Strange signals continue to emanate from the Privatisation Commission (PC). One gets the feeling as if the Chairman PC feels that the world is against him and he is on some kind of a self-assigned holy mission. Statements to the effect that he is not going to wait for or perhaps re-think vision for anyone is not mature behavior and losing one’s cool at briefings on television talk-shows does not help either. On one such talk-show was disappointed to hear him say things like, on why he needs no help in learning more about good corporate governance (assuming he knows it all); how he is working without any remuneration and sacrificing ‘lakhs and crorers’ which he could have earned otherwise working as a professional in the corporate world; and how anyone moaning about transparency or conflict-of-interest at the PC can just take his case to the top 500 corporations of the world for them to ascertain the quality of work in his organization, as all such notions sound rather childish and extremely un-professional. He needs to remember that these are public’s assets he is trying to sell and at the end of the day he is answerable to the people of Pakistan for any wrong sale of assets that rather have been retained than sold off!

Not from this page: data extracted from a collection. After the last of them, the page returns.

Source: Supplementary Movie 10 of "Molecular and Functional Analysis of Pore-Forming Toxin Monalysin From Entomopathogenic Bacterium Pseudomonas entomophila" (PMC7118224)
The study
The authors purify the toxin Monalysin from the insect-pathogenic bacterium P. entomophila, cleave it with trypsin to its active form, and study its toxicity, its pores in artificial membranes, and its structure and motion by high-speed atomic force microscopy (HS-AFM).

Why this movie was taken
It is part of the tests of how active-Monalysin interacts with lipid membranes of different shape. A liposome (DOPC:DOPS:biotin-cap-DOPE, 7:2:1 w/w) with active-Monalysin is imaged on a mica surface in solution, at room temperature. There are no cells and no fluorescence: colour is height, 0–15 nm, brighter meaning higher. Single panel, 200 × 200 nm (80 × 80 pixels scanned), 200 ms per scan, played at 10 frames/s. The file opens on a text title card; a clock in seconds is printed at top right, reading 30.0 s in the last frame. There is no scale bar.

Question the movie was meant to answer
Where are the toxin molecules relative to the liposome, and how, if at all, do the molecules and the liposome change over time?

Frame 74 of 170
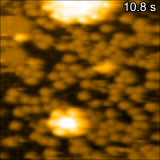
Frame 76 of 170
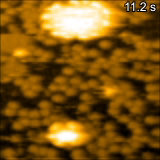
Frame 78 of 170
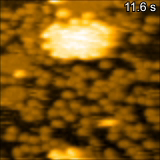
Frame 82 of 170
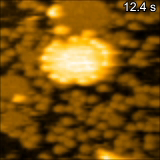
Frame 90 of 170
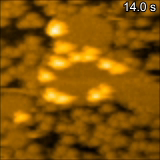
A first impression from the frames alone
Rim beads appear to rearrange in the last second before rupture. The two bright beads flanking the notch are recognisable at many times up to 12.6 s. At 13.4 s, just before the 13.6 s rupture scan, the notch is gone. The brightest bead now lies nearer the end of the liposome opposite the later spill, offset by roughly one bead spacing (about 10 nm by eye), and the bead highlights differ. The 14.0 s pattern, with beads near that end and a bead-free middle, looks closer to 13.4 s than to 12.6 s. My notes called the ring ordered until failure, so this would be a precursor. Bead displacement could open a weak stretch, or lipid tearing could already be moving the beads. The scanned area was shifting, so distortion is a serious alternative.

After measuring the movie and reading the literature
Toxin ring shifts locally just before liposome bursts
In the one liposome filmed, a stretch of its ring of toxin particles that had looked the same in all 28 comparable earlier scans rearranged within the last 0.6 seconds before the liposome burst, but whether this helped cause the burst is untested.

What cannot be tested comes first. There is one liposome and one rupture, no force series, no toxin-free liposome and no second liposome movie. Cause is therefore open, and the claim covers this liposome only.

The liposome is a flattened disc ringed by bright beads, which the authors identify as inserted active-Monalysin. The first reader saw beads on the lower rim rearrange just before rupture and feared that moving the scan window had distorted the picture.

The rearrangement is real. In 28 of 28 earlier scans with a nearly still window, the bead right of the lower notch lies 40-42 px from the left edge. In scan 87 (13.4 s) it has gone from its rim position, leaving an inner shoulder, and a bead sits in the former notch, about 10 px away. Comparing scans up to three apart, this stretch never shifted by 4 px in 57 earlier pairs (maximum 1.4 px), but shifted 7.3 px between scans 84 and 87. Elsewhere on the rim, large apparent shifts were rare: 2 of 399 comparisons over seven windows, both on the blurred right side.

The rupture scan gives an independent check. Its lower rows match scan 87 and its upper rows match scan 89, so the tip scanned upward and recorded the lower rim once more before failure. The beads are where scan 87 put them. Neighbouring substrate and the side and top rims stay in register, and isolated particles show no tip change through scan 87.

Some measurements limit this. Scan 85 alone lies within earlier scatter. The brightest bead did not move; it brightened in place, to a level seen once at the start. Whether a bead hopped, merged or was lost is unresolved.

A link with failure is inferred. The bead-free gap grows from 12.5 to 26 nm before rupture and is about 40 nm afterwards. Against that, one event landing in the last three of 31 still scans is roughly a one-in-ten chance, the case was chosen by eye, and the new bilayer appears mainly to the right rather than below the gap. I give the link 0.6. Imaging force is known to deform vesicles and deep indentation can rupture them, so the tip may be responsible.

The paper's text and legends report rim location, rupture at 13.6 s and later diffusion, but no earlier change. Supplementary Figure 9A could not be opened in two attempts. Ten abstract searches found no report of ring rearrangement before rupture, which is weak evidence of novelty.

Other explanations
(a) Scan distortion: a large window move comes just before scan 84, but scans 84-87 are nearly still and other rim windows stay within 2 px of the liposome median over the same interval, apart from the adjoining lower-right window (5.1 px, same change). Probability 0.02. (b) Tip change: isolated particles keep similar height and footprint through scan 87, footprints grow only at scans 88-89, and other rims are unchanged; the streak glitch in scan 85 was recorded after the lower rim. Probability 0.03. (c) Noise: would explain scan 85 alone, not scan 87 repeated in 88. Probability 0.02. (d) Real but coincidental rearrangement: beads move on the flat membrane later (8% of steps over 8 nm, an upper bound because lost detections count). Probability 0.33. (e) Identity of the move: either bead 83 went left to 72 and beads 56 and 63 merged, or bead 63 went right through 66 to 72 and bead 83 faded or was lost. Peak positions slightly favour the second, unresolved at 200 ms per scan.

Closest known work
Nearest: PMC7118224 (source, opened): same liposome; reports rim location, rupture at 13.6 s and diffusion afterwards. What is left as new is the local change of the ring in the scans before rupture. PMC7396484 (opened by keyword): AFM protocol for vesicles; imaging force deforms soft vesicles and deep indentation can rupture them, which supports the tip rival; no toxin ring in the passages read. PMC9097520 (opened by keyword): giant vesicles adsorbed on glass or PDMS rupture under adhesion-raised tension; no protein ring. PMC9023468 (opened by keyword): HS-AFM of small vesicles spreading on a support before protein is studied. PMC4841516 (opened by keyword; one methods passage and the abstract): HS-AFM of listeriolysin O damage on model membranes. PMC9884259 and PMC5780043: abstracts only, different systems.

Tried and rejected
Angle-based rim kymograph and its bead-loss test: bead near 80 deg fails the tolerant test only in scan 87, but other beads fail singly in moving-window or glitch scans and faint top/right beads fail irregularly, so the nearly still scans replace it as main evidence. Lower-contour displacement was confused by moving-window scans. Area and brightness showed no precursor. Counting beads across rupture cannot tell loss from merging. New-bilayer map did not place the spill at the gap. Post-rupture steps are only a rough mobility estimate. Literature: ten queries of open-access titles and abstracts, so absence is weak evidence.

Also, what will help PC’s cause is if it takes into account that its ambit is not limited to mere ‘selling’. The concept of privatization is in fact a much broader canvas which simultaneously takes into account optimizing government’s returns and retaining its healthy foot-print in the corporate world. And this in a manner that helps leadership in meeting national social objectives and discharging good governance by maintaining market equilibriums, ensuring equitable distribution of resources and growth, and last but not least, by harnessing partnering private sector entrepreneurial skills in achieving management efficiencies. All this requires vision, planning and formulating a long-term strategy. The 2000 Privatization Ordinance that they keep referring to as their ‘Bible’, is by the way a Musharraf era document, the mentor of which is ironically being tried for treason! The economic philosophies, post 2008 financial crisis, have undergone a paradigm shift and so has the thinking on the phenomenon of privatization. Under the new rules of globalization the earlier simplistic notion citing ‘states should not be in the business of running businesses’, is increasingly being shunned both by the developed and the developing world to instead opt for options on the need for public companies to build value for the long term.

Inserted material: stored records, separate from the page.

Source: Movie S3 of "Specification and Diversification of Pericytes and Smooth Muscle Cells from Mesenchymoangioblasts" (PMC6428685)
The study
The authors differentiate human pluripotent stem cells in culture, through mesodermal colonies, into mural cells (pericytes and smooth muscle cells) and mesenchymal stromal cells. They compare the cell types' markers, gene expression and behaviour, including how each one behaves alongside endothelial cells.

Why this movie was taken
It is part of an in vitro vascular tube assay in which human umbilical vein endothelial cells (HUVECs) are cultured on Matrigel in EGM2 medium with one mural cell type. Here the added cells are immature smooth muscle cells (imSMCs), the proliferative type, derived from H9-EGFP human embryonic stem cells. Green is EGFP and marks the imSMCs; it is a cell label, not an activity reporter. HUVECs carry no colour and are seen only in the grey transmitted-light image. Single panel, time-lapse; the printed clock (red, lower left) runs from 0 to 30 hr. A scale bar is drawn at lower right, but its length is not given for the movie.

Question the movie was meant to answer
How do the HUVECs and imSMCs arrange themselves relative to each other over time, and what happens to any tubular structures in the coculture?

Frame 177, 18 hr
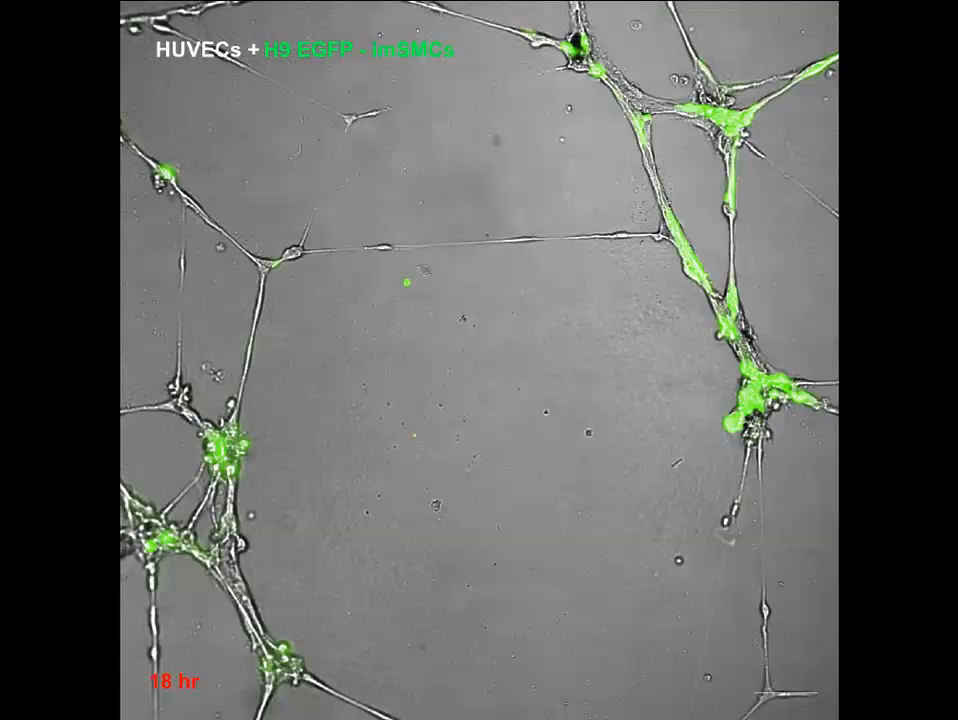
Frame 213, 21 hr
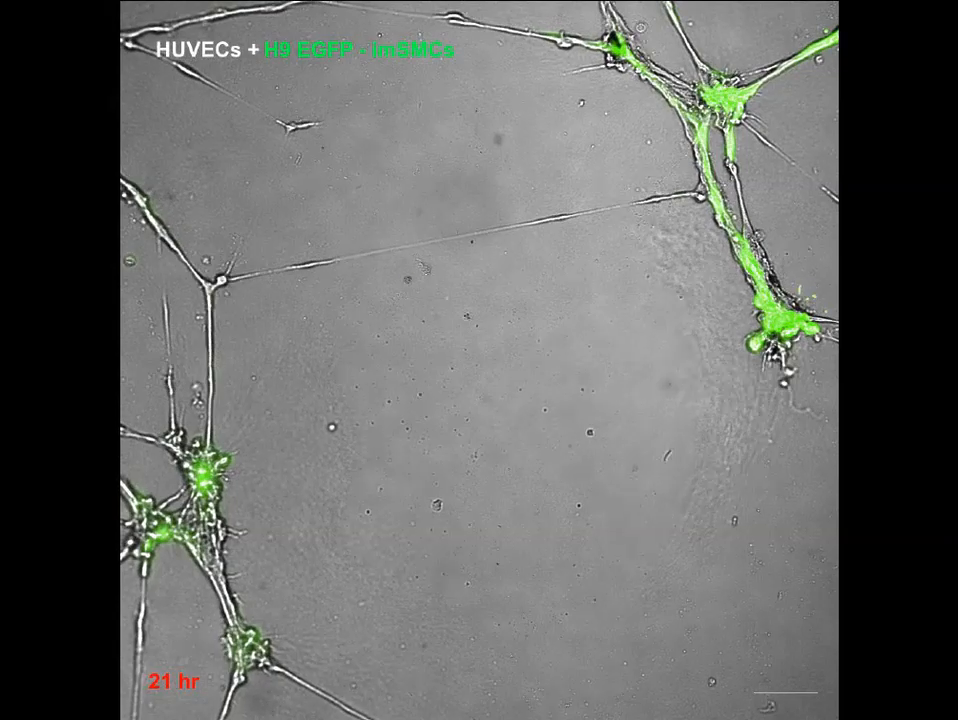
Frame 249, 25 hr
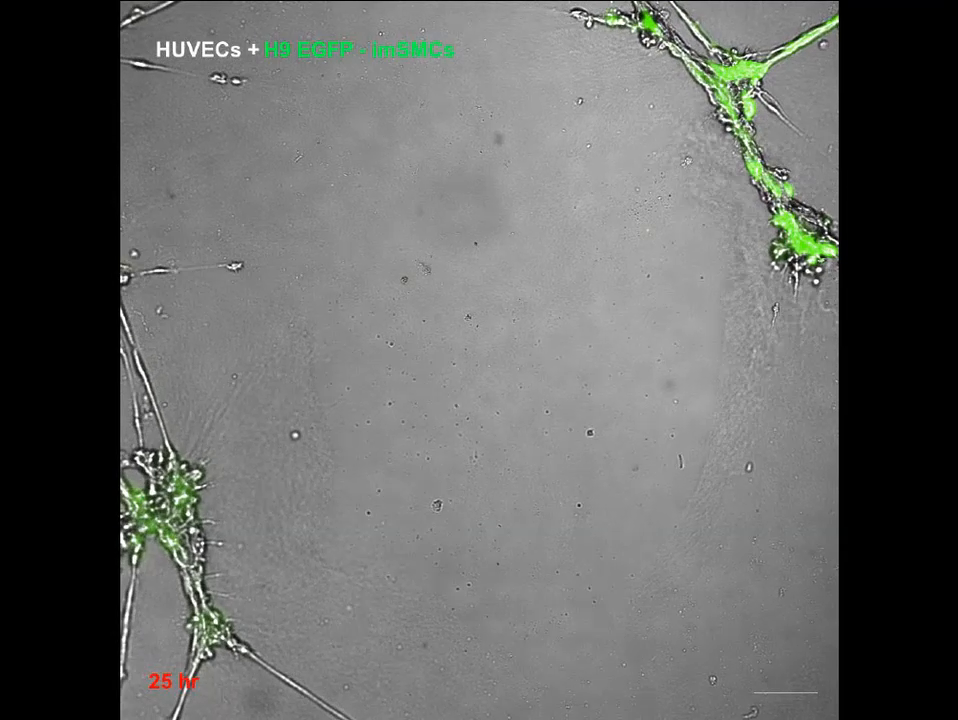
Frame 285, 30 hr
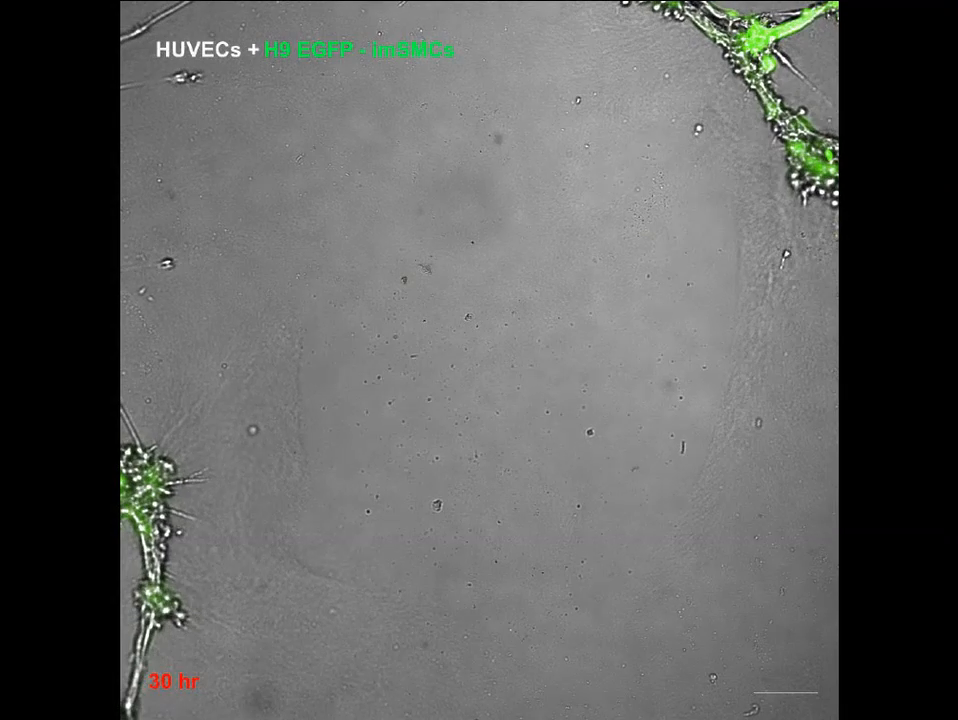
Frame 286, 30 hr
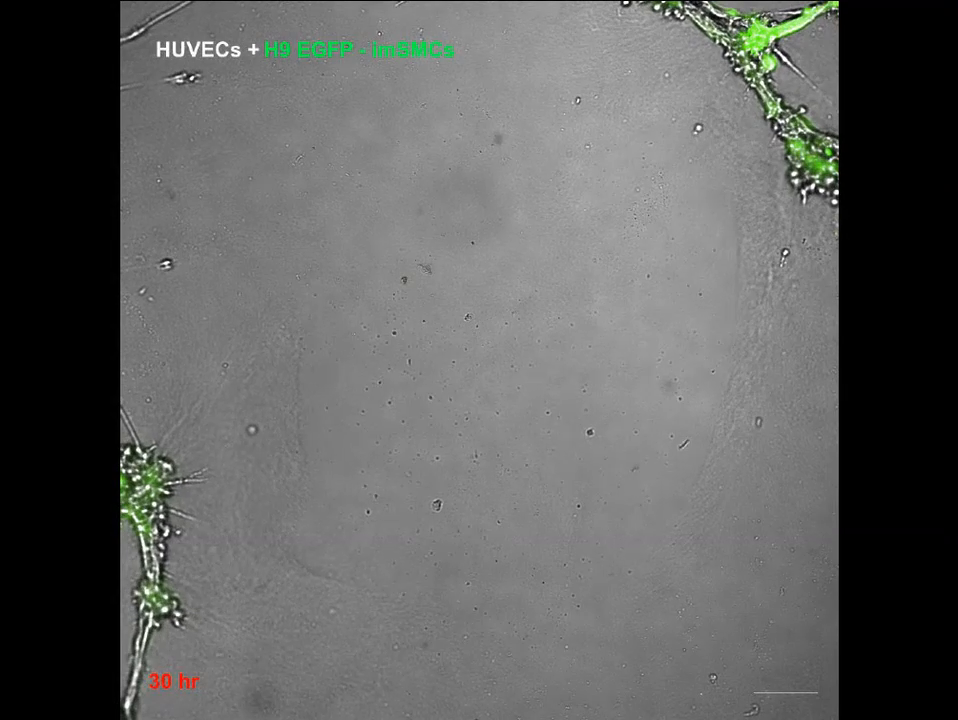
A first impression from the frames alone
Apparent inside-out arrangement: EGFP core with rounded unlabelled cells outside. Seen: late in the movie the lower-right node has a compact EGFP-positive core fringed by rounded, unlabelled cells, and similar beads line the wall above. In a vessel, mural cells lie outside the endothelium, so if the outer cells are HUVECs the layering is reversed. Established knowledge: endothelial and smooth muscle cells mixed in spheroids can sort with endothelial cells at the surface. Inference: the contracting cord may switch from vessel-like to spheroid-like sorting. Alternatives are dying imSMCs that have lost EGFP, or dead HUVECs being shed; one round imSMC on this node does lose its EGFP by about 24 hr.

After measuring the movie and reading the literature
A ragged rim around a shrinking muscle-cell clump
Late in the movie one green muscle-cell clump carries a rim of small, mostly colourless beads, but the movie cannot show that these are living vessel-lining cells on the outside, and the one muscle cell that could be followed at the rim lost its green and broke into similar beads.

When immature smooth muscle cells (imSMCs) are mixed with HUVECs on Matrigel, they line up along the endothelial cords, then the network is pulled into islands. Does the right-hand island end inside out, with endothelium around a muscle core?

Three tests this needs cannot be run: a HUVEC label, a depth stack and a death stain. What follows separates what is seen from what is inferred.

Seen: in one island, frames 220 to 286, an EGFP core carries a rim of bright beads. Most detected spots lie outside the green mask (60/66, 55/57, 48/51), but about half of those carry weak green. The rim is older than reported: it is already there at frame 177, directly after a discontinuity in the recording, so its start was missed.

Several measurements speak against a special outer layer. The outside fraction is as high on the left island, which looks intermixed (0.95 to 1.00). Spot number on the right does not climb (51, 73, 70, 58, 50 at frames 177, 200, 220, 265, 286); density rises because the tissue shrinks. The rim is lopsided, heaviest at the free tip.

Two events show where beads can come from. Mostly unlabelled strands hanging from the tip at frames 177 to 192 shorten and leave beads and retraction fibres; that they are HUVECs is inferred. And the one rim imSMC that could be followed fell from 0.66 to 0.09 of core brightness between frames 200 and 247, with imperfect hand-set positions, and broke into beads while the core held steady. This is one cell, so it shows that an imSMC can become such beads, not how many do. Green also spreads outside the core late on, but the core blurs by then, so defocus may explain it. The one comparison movie, with pericyte-type cells, has no such rim around its nodes, which is weak evidence given its different contrast.

The best reading, at about 60%, is a ragged edge of retracted strands and fragmenting cells of both kinds around packed imSMCs. Sorting of live HUVECs to the outside remains possible but nothing here favours it.

The paper reports that SMCs pull tubes apart, shows imSMC contraction in Figure 5, and shows the clump with dark bodies round it in Figure 4E without comment in the passages read. PMC6315484 describes endothelial cells at the edge of MSC spheroids. What remains new is small: one rim and one fading cell.

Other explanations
1. Live HUVECs sorted to the outside of an imSMC core, about 12%. For: the appearance in 1 of 2 islands, and endothelial cells at low proportion gather at the periphery of MSC:EC spheroids (PMC6315484). Against: lopsided beaded rim, intermixed left island, no cells seen moving from core to surface. The 'outside' fraction is no evidence either way, as it is equally high on the left.
2. Beads mainly HUVEC, retracted or dying, with little from imSMCs, about 13%. For: mostly unlabelled strands retract at that spot; roughly half of outside spots have green excess below 10 at frames 245-286 (34/60, 23/55, 20/48). Against: 1 of 1 followed rim imSMC became beads.
3. Beads mainly imSMCs that lost EGFP, about 8%. For: the one cell, and fading green on the left island (area >50 falls from 1,726 to 256 px). Against: strand retraction; the fading may be defocus or tissue leaving the frame.
4. Display, focus or overlay effect, about 7% as main cause. Green overlay flattens transmitted detail over the core, so unlabelled cells over or in the core would be missed; the late core blurs. It cannot make the dark-ringed beads. Bleaching alone does not fit the one cell, whose neighbour kept its EGFP to frame 247.

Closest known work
Nearest: PMC6428685 itself (opened, passages and figures): same assay and outcome, with the rim visible in Figure 4E. What is left as new is only the time course of one rim and the fading of one cell.
PMC6315484 (opened, passages): ECs in lower proportion accumulate at the periphery of MSC:EC spheroids, and Notch inhibition favours peripheral layering. Same: endothelial cells outside a mesenchymal mass. Differs: suspended, labelled spheroids, MSCs not SMCs, no collapsing Matrigel network.
PMC7049785 (opened, passages): EC-SMC spheroids of intermediate packing with live/dead staining, dead cells mainly inside; no layering statement in the passages read.
PMC11219904 (opened, passages): coronary SMCs recruit poorly to EC tubes compared with pericytes; no rims.
Classical EC-SMC spheroid work with an endothelial surface is recalled but was not found in the searches, so it is a lead only.

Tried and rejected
Bead size as whole cell or fragment: uninformative, 2.6-2.7 px late against 2.75 px for mixed frame 1 objects, and the filter favours that size. First spot density with a broad tissue mask suggested a late rise and a contrast with Movie S1; a tighter mask showed that the spot number does not rise and the density gain follows tissue shrinkage. That script failed on Movie S1 after frame 176 because too few spots were found, so the tighter comparison is missing there. Fraction of spots outside green as a test of layering: rejected, equally high on the intermixed left island. First positions for the fading cell were misplaced, then hand-set, still imperfect. Residual green as a sign of imSMC origin: weakened by late blur of the core. Following further rim cells: the late montage gave no second isolated rounded cell at the node with a clean outcome. Ten literature searches did not find the same rim in a Matrigel network.

In fact, since the state enterprises have to balance multiple functions other than just profit making, they are these days being increasingly encouraged to focus their new capital investments mainly on the long term. Meaning, they should not merely be seeking short term objectives, but instead be endeavoring to: a) Define long-term objectives and risk appetite, and then go on to invest accordingly. The managements should set a multiyear time frame for creating value, decide how much underperformance they can tolerate in the short term, and then align their investments and performance benchmarks with this agenda, b) Demand long-term metrics from respective governments. Implying that governments should seek to obtain and analyze data that indicate a company’s long-term role and health rather than just focusing on quarterly or annual results, and c) Structure institutional governance to support a long-term approach. Emphasizing that state enterprises must have competent board members committed to investing and structuring the organization for the long haul, as well as formulating policies and mechanisms to translate this philosophy into action.

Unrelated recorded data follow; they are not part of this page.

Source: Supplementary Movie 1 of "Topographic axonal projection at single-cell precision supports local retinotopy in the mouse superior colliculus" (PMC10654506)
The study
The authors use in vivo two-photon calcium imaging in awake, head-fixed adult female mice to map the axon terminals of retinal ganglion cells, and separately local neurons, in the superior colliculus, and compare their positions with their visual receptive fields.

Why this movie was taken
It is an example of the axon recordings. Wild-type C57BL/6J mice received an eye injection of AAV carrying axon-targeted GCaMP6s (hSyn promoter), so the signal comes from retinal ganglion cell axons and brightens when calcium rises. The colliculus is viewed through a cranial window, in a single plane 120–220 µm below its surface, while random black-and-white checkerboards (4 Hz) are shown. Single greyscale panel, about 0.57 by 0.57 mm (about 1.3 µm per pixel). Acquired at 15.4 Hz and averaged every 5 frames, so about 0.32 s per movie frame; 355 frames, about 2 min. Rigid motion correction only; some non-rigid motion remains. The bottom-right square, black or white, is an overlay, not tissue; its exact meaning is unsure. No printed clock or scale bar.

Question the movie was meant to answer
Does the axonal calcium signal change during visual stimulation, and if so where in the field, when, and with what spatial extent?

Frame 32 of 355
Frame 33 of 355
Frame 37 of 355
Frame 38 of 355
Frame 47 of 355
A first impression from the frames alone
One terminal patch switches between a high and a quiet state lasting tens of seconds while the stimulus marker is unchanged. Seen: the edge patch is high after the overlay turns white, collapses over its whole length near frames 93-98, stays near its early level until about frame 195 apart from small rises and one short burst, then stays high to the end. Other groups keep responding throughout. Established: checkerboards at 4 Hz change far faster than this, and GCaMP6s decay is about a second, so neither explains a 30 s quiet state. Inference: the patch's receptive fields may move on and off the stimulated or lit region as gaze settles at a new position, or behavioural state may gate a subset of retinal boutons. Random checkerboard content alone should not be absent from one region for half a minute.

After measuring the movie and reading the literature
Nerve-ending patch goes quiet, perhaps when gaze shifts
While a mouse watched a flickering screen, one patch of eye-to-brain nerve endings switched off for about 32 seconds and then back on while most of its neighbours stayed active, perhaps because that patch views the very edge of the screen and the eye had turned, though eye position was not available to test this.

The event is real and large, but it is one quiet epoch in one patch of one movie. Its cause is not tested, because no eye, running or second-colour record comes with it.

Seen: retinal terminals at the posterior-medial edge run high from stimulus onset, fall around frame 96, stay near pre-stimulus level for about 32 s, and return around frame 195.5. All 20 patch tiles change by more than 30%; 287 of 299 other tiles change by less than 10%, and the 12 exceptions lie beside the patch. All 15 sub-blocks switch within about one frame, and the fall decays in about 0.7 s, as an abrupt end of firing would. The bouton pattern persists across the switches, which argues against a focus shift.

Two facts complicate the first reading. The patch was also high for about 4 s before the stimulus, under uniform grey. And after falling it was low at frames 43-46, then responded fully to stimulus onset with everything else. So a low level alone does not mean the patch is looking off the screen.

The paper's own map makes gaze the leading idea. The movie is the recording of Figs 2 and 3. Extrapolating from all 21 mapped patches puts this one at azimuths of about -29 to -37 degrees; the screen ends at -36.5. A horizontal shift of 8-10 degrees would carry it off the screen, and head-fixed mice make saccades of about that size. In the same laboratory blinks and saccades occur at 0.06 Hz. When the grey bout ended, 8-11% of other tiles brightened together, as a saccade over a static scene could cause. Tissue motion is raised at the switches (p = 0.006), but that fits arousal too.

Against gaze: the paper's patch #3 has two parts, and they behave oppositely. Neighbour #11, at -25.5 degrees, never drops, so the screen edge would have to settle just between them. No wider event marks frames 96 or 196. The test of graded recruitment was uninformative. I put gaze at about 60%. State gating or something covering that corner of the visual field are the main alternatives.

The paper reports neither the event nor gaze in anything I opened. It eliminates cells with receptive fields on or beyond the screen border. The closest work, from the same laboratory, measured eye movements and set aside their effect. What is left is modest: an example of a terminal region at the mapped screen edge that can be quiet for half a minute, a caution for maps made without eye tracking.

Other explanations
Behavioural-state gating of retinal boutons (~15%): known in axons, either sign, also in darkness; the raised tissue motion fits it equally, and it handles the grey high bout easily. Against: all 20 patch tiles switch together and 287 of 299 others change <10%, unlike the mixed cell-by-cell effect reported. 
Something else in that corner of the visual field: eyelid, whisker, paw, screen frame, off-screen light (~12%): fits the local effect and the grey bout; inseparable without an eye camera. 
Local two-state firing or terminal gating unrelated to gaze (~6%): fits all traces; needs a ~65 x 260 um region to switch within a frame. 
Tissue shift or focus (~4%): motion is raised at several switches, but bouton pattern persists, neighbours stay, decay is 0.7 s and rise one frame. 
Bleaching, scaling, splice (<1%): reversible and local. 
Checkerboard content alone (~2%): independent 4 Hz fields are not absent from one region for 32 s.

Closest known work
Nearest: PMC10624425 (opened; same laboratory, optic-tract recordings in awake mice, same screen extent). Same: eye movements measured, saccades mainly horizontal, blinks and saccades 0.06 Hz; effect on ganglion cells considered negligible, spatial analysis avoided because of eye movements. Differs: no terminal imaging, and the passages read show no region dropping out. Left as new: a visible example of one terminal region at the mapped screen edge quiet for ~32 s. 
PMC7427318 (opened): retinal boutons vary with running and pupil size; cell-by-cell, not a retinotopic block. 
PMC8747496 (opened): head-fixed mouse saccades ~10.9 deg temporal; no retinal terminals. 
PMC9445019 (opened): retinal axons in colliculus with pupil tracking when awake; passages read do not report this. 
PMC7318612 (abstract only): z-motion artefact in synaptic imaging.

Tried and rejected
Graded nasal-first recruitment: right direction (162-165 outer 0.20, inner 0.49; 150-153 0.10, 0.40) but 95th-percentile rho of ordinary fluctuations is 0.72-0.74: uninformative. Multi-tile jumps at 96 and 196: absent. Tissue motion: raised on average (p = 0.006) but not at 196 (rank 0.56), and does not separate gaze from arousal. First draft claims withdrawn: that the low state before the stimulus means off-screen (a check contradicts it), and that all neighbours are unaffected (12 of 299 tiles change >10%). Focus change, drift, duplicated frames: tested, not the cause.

Until 2008 going global seemed to make sense for just about every company in the world. Since then that reality has somewhat changed to one of guarded globalization. Governments, especially those of developing countries, are becoming wary of opening more industries to multinational companies. They are defining national security more broadly and perceiving more and more sectors to be of strategic importance, taking active steps to deter foreign companies from entering them and instead promoting domestic, mostly state-owned enterprises in their place. Indeed, the rise of state capitalism in some of the world’s most important emerging markets has altogether altered the global corporate mix. To factor new-globalization’s new risks governments these days are striving hard to identify every industry’s strategic importance to national governance and a nation’s interests. State capitalism tries to meld the powers of the state with the powers of capitalism. It relies on government to pick winners and promote economic growth by using capitalist tools such as listing state owned companies to ensure management’s accountability and by embracing globalization. Today this strategy of using the combination of state’s might and resources and blending it with professionally managed state enterprises in order to compete effectively and capture increased global market share is well and truly flourishing around the world. Dynamic and leading emerging global economies are freely using this tool to stride out onto the global corporate stage. State-owned companies account for 80% of the market capitalization of the Chinese stock market, more than 60% of Russia’s, and 35% of Brazil’s. They make up 19 of the world’s 100 biggest multinational companies and 28 of the top 100 among emerging markets. The challenge for our Privatization Commission also lies in coming up with a vision and strategy that optimizes the role of state owned enterprises in dispensing good economic governance. In first endeavoring to find ways and means to turn around the strategic national organizations and only in case a particular sale is absolutely necessary to then transparently share (with the public) its comprehensive disinvestment plan on how the sale will become a win-win for all stakeholders. Point being: Why should we be always swimming against the tide?

The writer is an entrepreneur and economic analyst.